Valthaty was trained in the Dilip Vengsarkar academy in Mumbai. He was then recommended by Vengsarkar to the Andhra Cricket Association (ACA) president Mr. Chamundeswarnath.

==Career==

===Early domestic career===
Valthaty had a nondescript career until pre 2002, after making his way up the age groups of Mumbai Cricket during the late 1990s. He made India's Under-19 squad for the 2002 World Cup in New Zealand with the likes of Irfan Pathan and Parthiv Patel. It was here where an injury to his eye in the game against Bangladesh halted his development. He wouldn't break through into senior level cricket for almost seven years, and got just one opportunity for Mumbai, playing a single day for them in 2006. He wouldn't sign for a major team until 2009, when Rajasthan Royals signed him, and he played some matches for the side. His performances earned him a place in Mumbai's Twenty20 side, and he played some great matches for them, which led to him signing for Kings XI Punjab in 2011.

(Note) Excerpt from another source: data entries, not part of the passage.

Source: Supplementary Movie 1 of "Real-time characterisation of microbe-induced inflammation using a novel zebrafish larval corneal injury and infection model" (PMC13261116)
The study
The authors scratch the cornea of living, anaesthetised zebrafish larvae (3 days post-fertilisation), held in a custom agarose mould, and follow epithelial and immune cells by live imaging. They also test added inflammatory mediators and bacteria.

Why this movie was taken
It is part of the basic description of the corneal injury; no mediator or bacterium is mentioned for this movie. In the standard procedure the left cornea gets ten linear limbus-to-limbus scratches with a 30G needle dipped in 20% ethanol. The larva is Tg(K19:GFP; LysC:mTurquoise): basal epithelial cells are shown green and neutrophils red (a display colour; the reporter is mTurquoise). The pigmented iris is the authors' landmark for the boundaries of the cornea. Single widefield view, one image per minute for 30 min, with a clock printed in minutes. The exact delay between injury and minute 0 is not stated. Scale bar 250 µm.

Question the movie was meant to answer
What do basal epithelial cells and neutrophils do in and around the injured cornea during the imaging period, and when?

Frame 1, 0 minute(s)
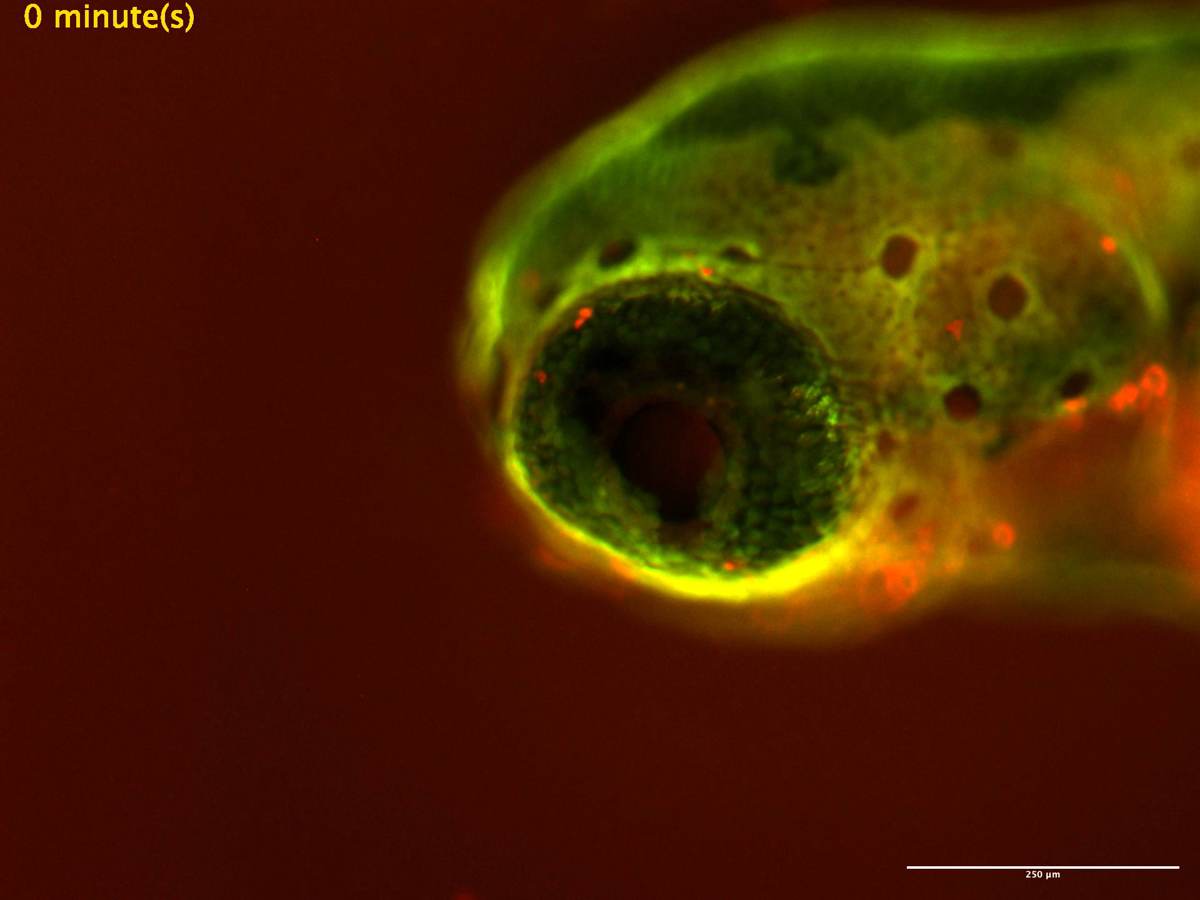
The larval cornea is faced by a thin, transparent, avascular epithelium over the lens and iris, continuous at the limbus with the skin of the head. In zebrafish at this age, a superficial layer seals the surface while basal cells anchor it and can migrate to cover gaps. Neutrophils patrol tissues and blood, and must reach the cornea from its margin. Scratching breaks this barrier, releasing damage signals; the movie asks how quickly basal cells rearrange and neutrophils arrive.

At minute 0, already some unstated time after injury, K19:GFP basal cells form a mosaic over the peripheral iris, especially caudally and ventrally. They are missing from an irregular area up to roughly 150 µm across, which takes in the pupil, a notch ventral to it and the iris rostrodorsal to it. Signal there is no higher than outside the larva, and the rostroventral border is sharp and straight beside well-resolved cells, so this part is probably denuded; dorsally, defocus on the curved eye could exaggerate the gap. Cells near the caudal limbus look brighter and irregular, beside fine lines in the adjoining skin, and are probably scratched or wrinkled.

LysC-positive neutrophils are sparse at the eye: a small rostrodorsal cluster, one cell nearby, and single cells at the dorsal and ventral margins. None is evident over the pupil. More lie ventrally and caudally in the head, a possible source of recruits. One frame cannot show whether those at the limbus were recruited or resident.

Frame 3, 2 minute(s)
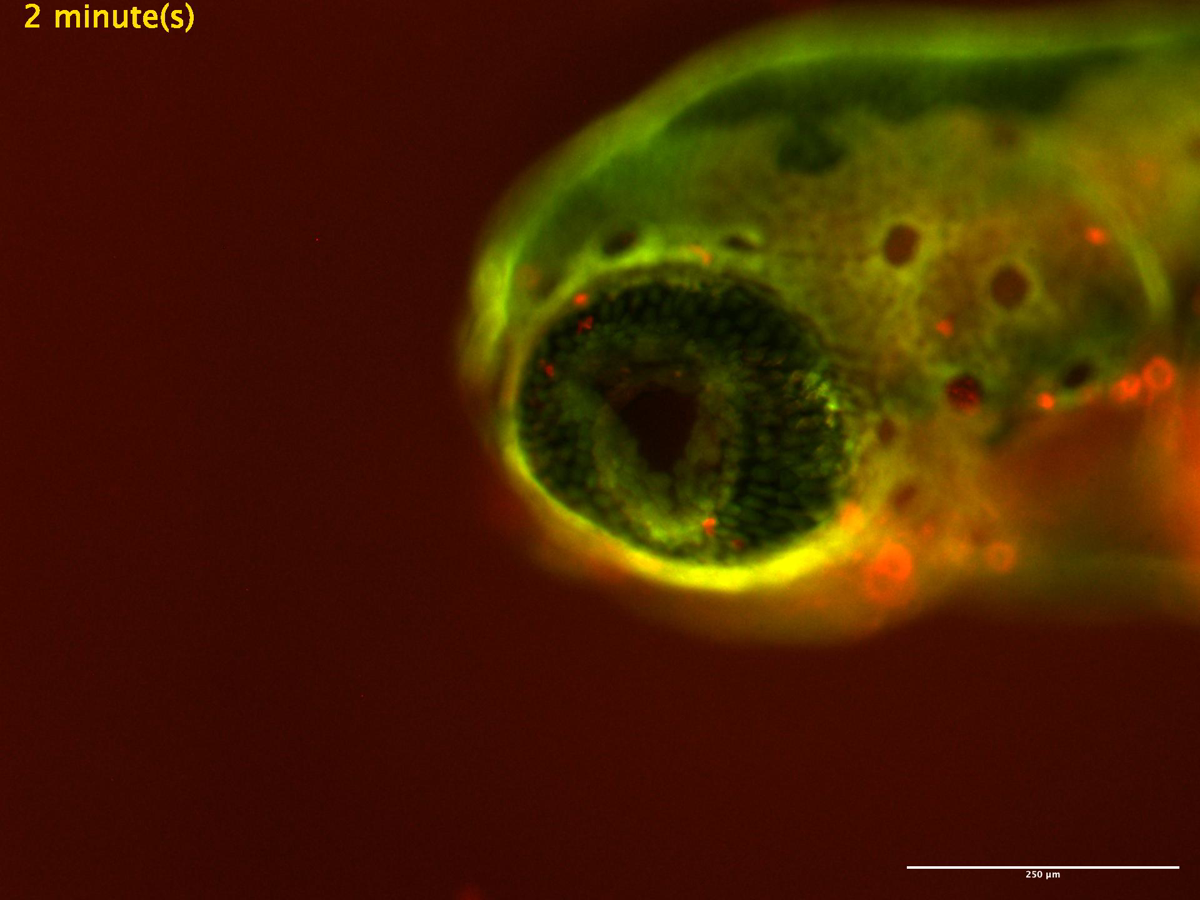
Basal epithelial cells are rapidly closing a central corneal gap, moving inward as a sheet from all sides. By minute 2 the bare area has lost roughly 70% of its extent: the rostrodorsal iris and the ventral notch are covered, and the remaining clearing is roughly triangular, some 75-85 µm across, within the pupil. Straight edges crossing a round pupil support a true wound margin over dim signal. Basal cells behind the fronts travel about 5-8 µm per minute, fastest caudally, where they look elongated and aligned toward the pupil, as expected if leaders crawl and followers stretch behind. The ventral corner retreats faster, about 40 µm, because the rostral and caudal fronts meet there like a zipper. The dorsal edge also seems to outrun its followers, so thin or defocused cells coming into view probably add to it. In larval skin, osmotic and electrical cues can trigger such migration within minutes (PMC7721437), long before proliferation could contribute.

Neutrophils move too. Allowing for a small head shift, the ventral cell travels about 35 µm inward, with a fainter one now behind it, while the rostrodorsal pair separates, one stepping onto the cornea. This is probably early recruitment; the dorsal limbal cell barely moves.

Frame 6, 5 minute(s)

===Indian Premier League===
Paul Valthaty was selected by Kings XI Punjab as a backup player for the more expensive international buys at a player auction in January 2011. He was the opening batsman for Kings XI Punjab, and would have an outstanding game in the 2011 Indian Premier League against reigning champions Chennai Super Kings. Valthaty helped the Kings XI Punjab chase down a 189-run target with six wickets and five balls to spare at Mohali. He scored 120 runs, being the first hundred of IPL 2011 season and 13th overall in the 21st century. It remains the 11th highest IPL score ever, after Chris Gayle's 175* & 128, Brendon McCullum's 158*, AB de Villiers's 133*,129*,Quinton de Kock's 140*, K. L. Rahul's 132*, Murali Vijay's 127, Rishabh Pant's 128* and Virender Sehwag's 122. It is also the highest individual score by a batsman in IPL history at the Inderjit Singh Bindra Stadium. In his next game he scored 75 from 47 deliveries, hitting 5 sixes and 8 fours after achieving the best bowling figures for any Kings XI Punjab bowler with 4 for 29. His great performance resulted in success for the Kings XI, and they won the match. He played in the next match, and scored 46 from only 31 deliveries with three classic sixes. With his initial blitzkrieg, the team crossed the fifty in just three overs, a record in IPL history which would later be broken by the Royal Challengers Bangalore in their second match against the Kochi Tuskers Kerala in the same season. He was retained by Kings Xi Punjab for the following two seasons, however, he didn't perform as well, and slowly faded away from the scene.

=== Coaching career ===
Now he is running a cricket academy named as Home Ground Cricket Academy in Thakur Village, Kandivali East, Mumbai. Valthaty was appointed as coach of the Seattle Thunderbolts in August 2024.

== Career with Air India ==
Following his departure from IPL stardom, he began to play for his then-employers Air India. He was given the job on a sports quota, and was only required to practice and play games after agreeing the terms with his employers.

=== Mumbai T20 League ===
In March 2018, Mumbai South Central acquired Paul Valthaty for ₹50,000, in the six-franchise Mumbai T20 League. He was placed under the Developmental Players bracket and therefore was only entitled to receive the minimum salary.